For mammals, we call this process “habituation”, and this can sometimes be reversed by housing the animal with conspecifics that are exhibiting appropriate behaviors and posturing so that the human raised animal can learn these important skills, however it’s not always fruitful.

Ducklings are especially susceptible to human imprinting – our rehabilitators take very careful measures when they’re in our care to ensure they grow up with wild instincts necessary for survival in the wild after they’re released.

For birds, though, this time period when they are young is called “imprinting”, in which they establish what they belong with by what’s taking care of them.  Regardless if a bird imprints appropriately on conspecifics (animals of the same species) or on humans, the process is irreversible because it actually promotes a physical change in their brain structure, and therefore cannot be undone no matter what method is attempted.

Now, that may sound friendly and nice, but in reality, for wild animals what they belong with is what they look to as equals to compete with for food, space, resources, and breeding.  This guarantees that the human imprinted bird will never be able to be wild because of lack of appreciation for their conspecifics, as well as not recognize predators, and be a threat to humans, as well.  Wild animals need to be able to recognize people as potential threats to keep them safe, as well as to keep people safe.  As you can imagine, it would be compromising for wildlife to not fear humans.

Licensed wildlife rehabilitators are able to avoid imprinting baby birds with various techniques, with an overall common theme of limiting their visual connection with people.

Imprinting is a process still studied by scientists, and is quite an illusive topic.  What we do know, however, is that different bird species have different imprinting windows, times at which baby birds are susceptible to the process of imprinting.
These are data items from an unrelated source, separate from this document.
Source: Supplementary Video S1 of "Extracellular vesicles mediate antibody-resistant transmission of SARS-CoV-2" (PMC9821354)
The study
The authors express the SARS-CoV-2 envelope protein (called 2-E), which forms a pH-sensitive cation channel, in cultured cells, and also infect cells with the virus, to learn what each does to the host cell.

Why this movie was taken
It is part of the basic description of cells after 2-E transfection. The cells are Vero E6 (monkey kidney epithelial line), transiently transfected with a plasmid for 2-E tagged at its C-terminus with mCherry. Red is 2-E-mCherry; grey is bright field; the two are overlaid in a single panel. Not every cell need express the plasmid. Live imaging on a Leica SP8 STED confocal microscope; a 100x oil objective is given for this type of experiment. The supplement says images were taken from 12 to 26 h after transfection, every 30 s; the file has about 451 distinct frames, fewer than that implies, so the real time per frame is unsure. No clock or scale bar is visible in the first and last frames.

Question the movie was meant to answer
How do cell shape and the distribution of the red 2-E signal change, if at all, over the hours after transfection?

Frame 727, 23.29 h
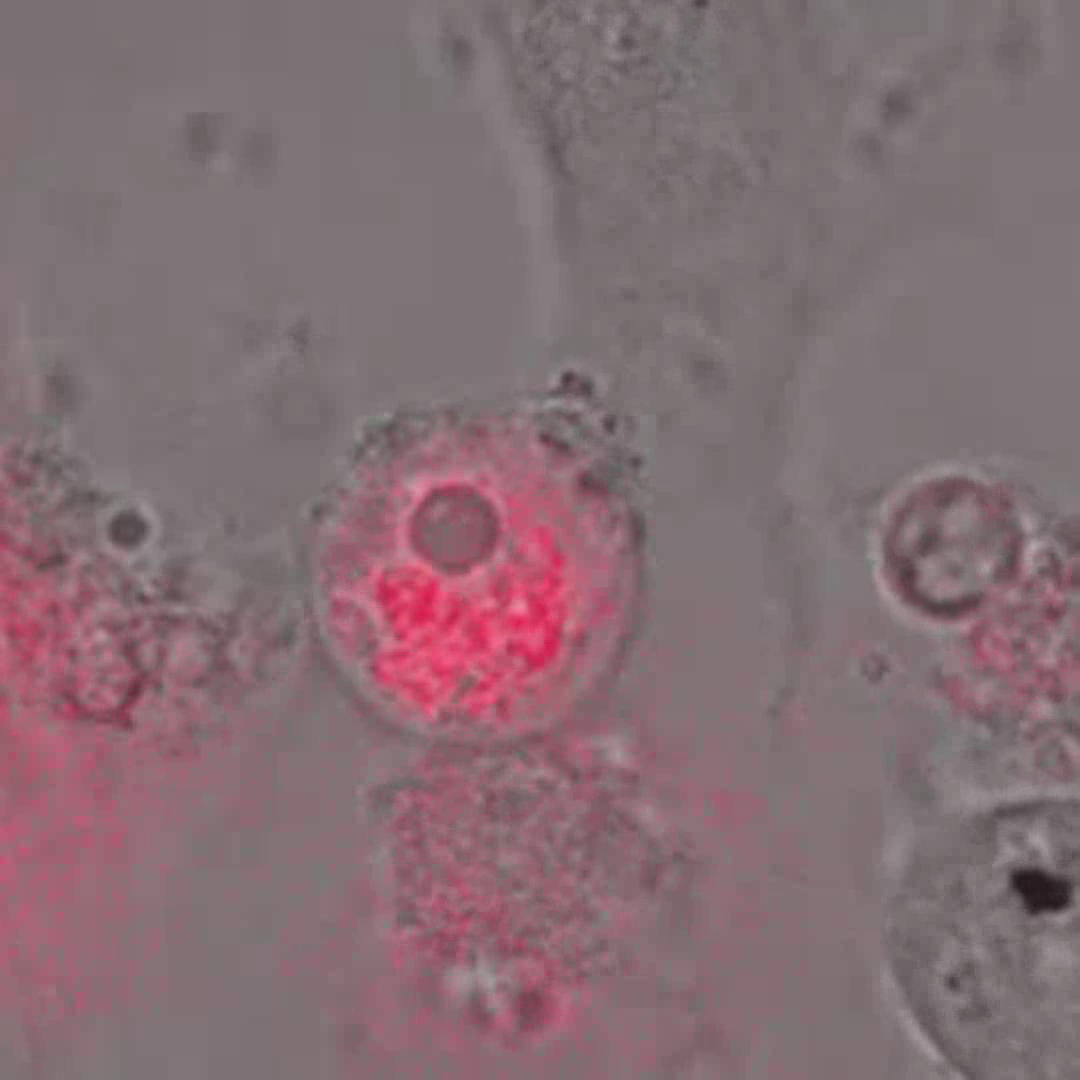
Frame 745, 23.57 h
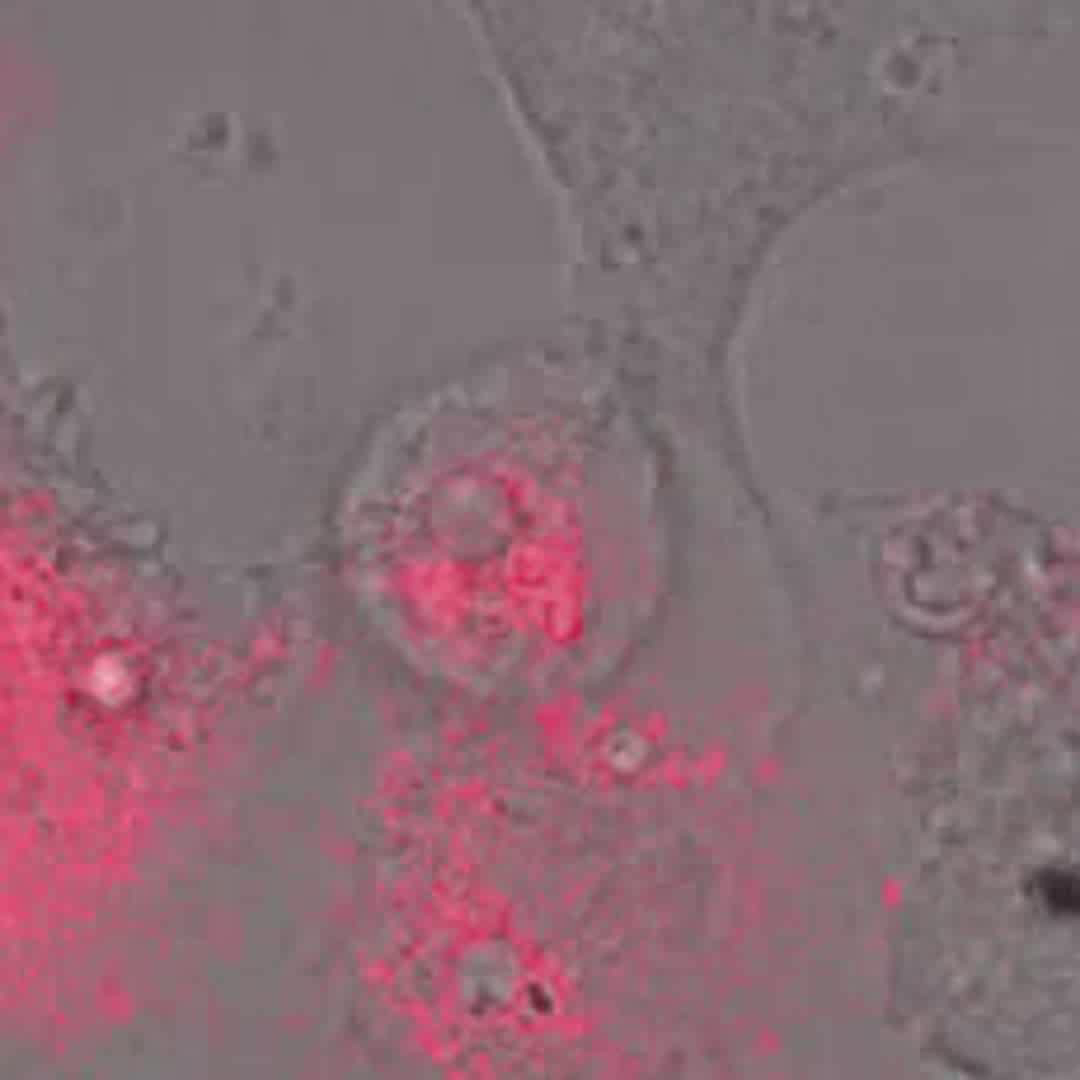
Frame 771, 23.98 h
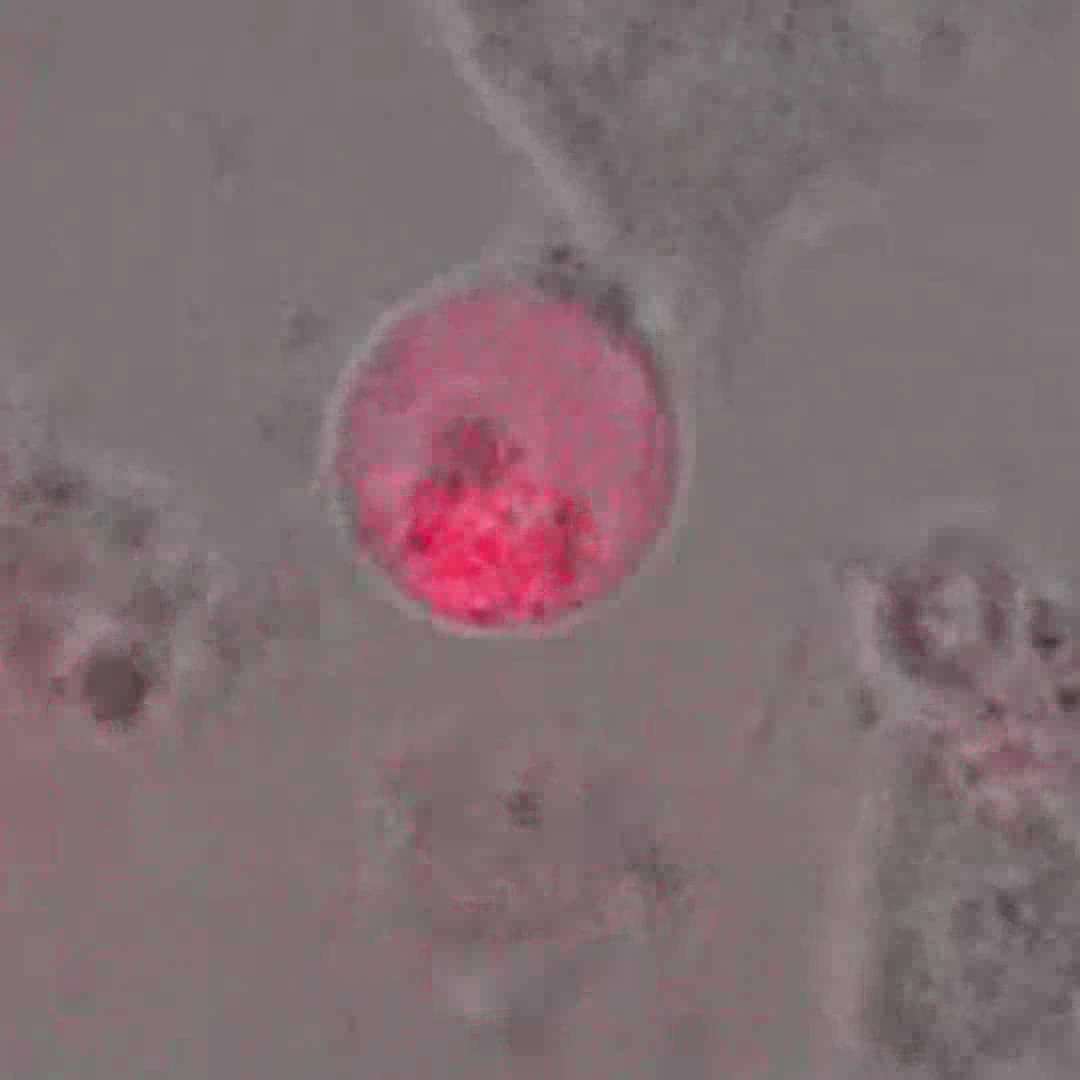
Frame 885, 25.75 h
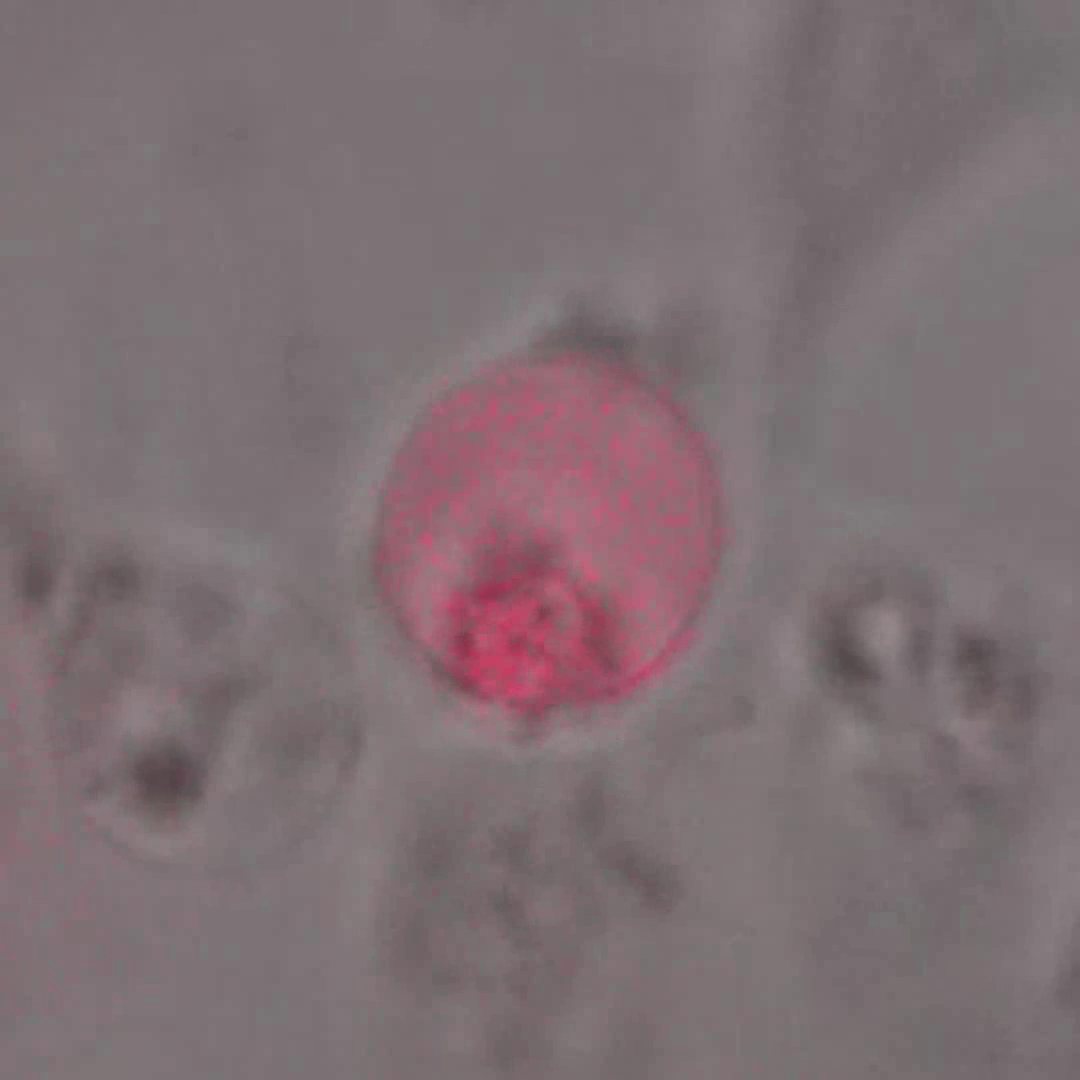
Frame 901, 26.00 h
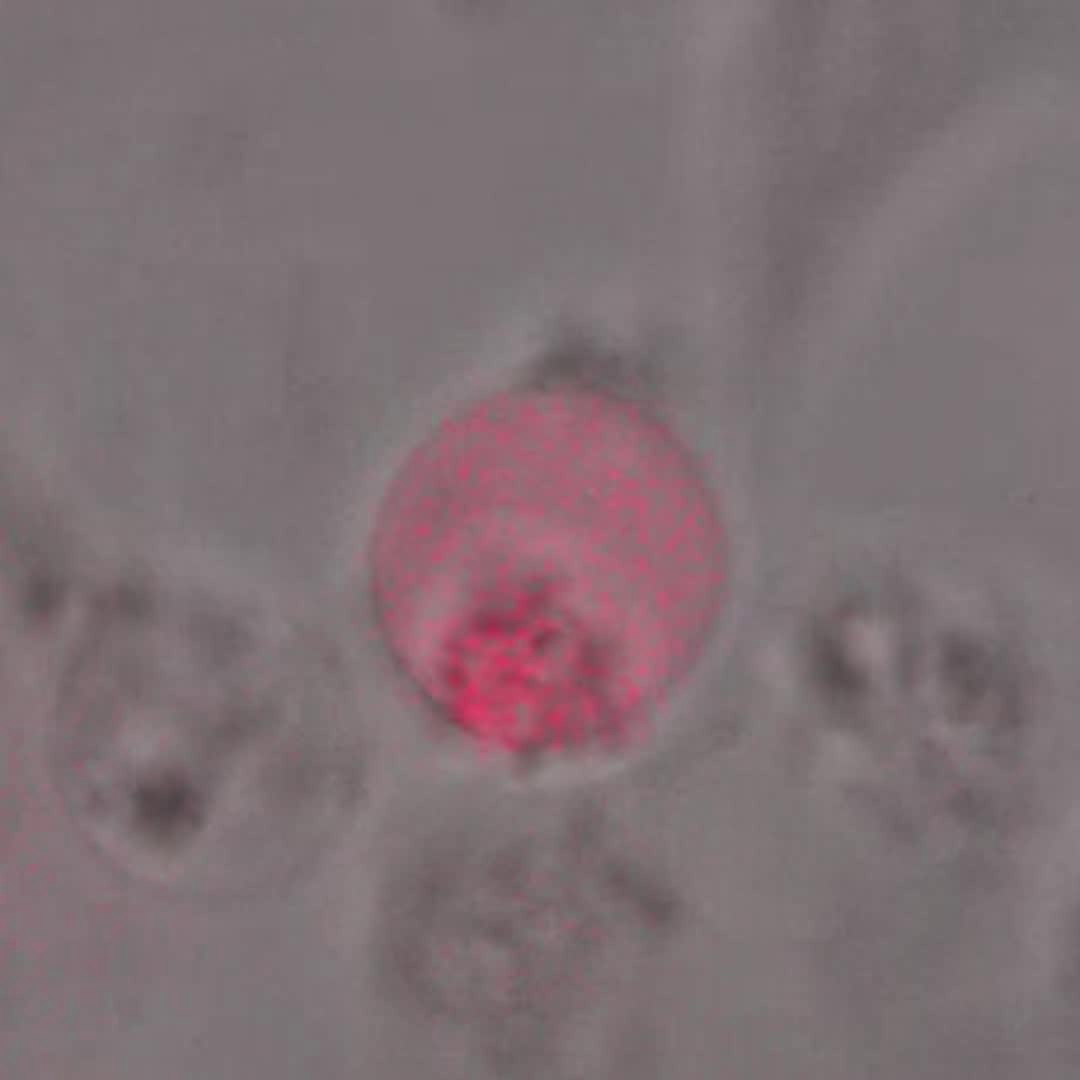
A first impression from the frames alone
An even mCherry signal fills organelle-poor cytoplasm but is reduced in the inner body, which could separate vacuole from nucleus and membrane 2-E from free mCherry. From 24.40 h the frames show smooth, texture-free signal across most of the cell, while the inner body remains darker. The detached-looking bleb was similarly even at 18.80 h. A protein confined to ER should look reticular or clumped unless its membranes are finely dispersed, so inference allows a cleaved, soluble mCherry fraction. Established knowledge: free mCherry is small enough to pass intact nuclear pores and gasdermin pores. If the signal is soluble, a dark inner body favours a vacuole or a strongly condensed or sealed nucleus, and retention to 26 h argues against large open plasma-membrane pores. If it is membrane-bound, neither conclusion follows. The inner body appears clearly smaller than the cell's earlier nucleus, yet no other nucleus is evident, so a condensed nucleus remains a strong alternative.

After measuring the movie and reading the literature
Smooth red balloon; dark spot is probably nucleus
One dying cell making a red-tagged viral protein swells into a smooth, faintly red balloon; the dark ball inside it is dark in the bright-field layer but measures no less red than the balloon around it, and stained cells in the same paper suggest that the ball is the shrunken nucleus.

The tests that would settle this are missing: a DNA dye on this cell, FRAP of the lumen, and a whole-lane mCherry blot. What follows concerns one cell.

Although in general, we know that once the process is completed, it is permanent.  We also know that imprinting is a visual association process.  For this reason, it is crucial to the survival of the bird that people are able to put the animal under a licensed wildlife rehabilitator’s care as soon as possible after collection.

Licensed wildlife rehabilitators receive a state permit by taking special classes and courses to learn how best to feed, raise, and interact with wild animals so that they are able to build crucial skills to be successful in the wild.

Release is always the number one goal of wildlife rehabilitators, and so they will always do everything in their power to achieve this.

Here, at Cedar Run, we see thousands of babies every year, during what we call “Baby Season”. Our staff and volunteers work tirelessly, often from sunrise to sunset, to give those animals their best chance of survival.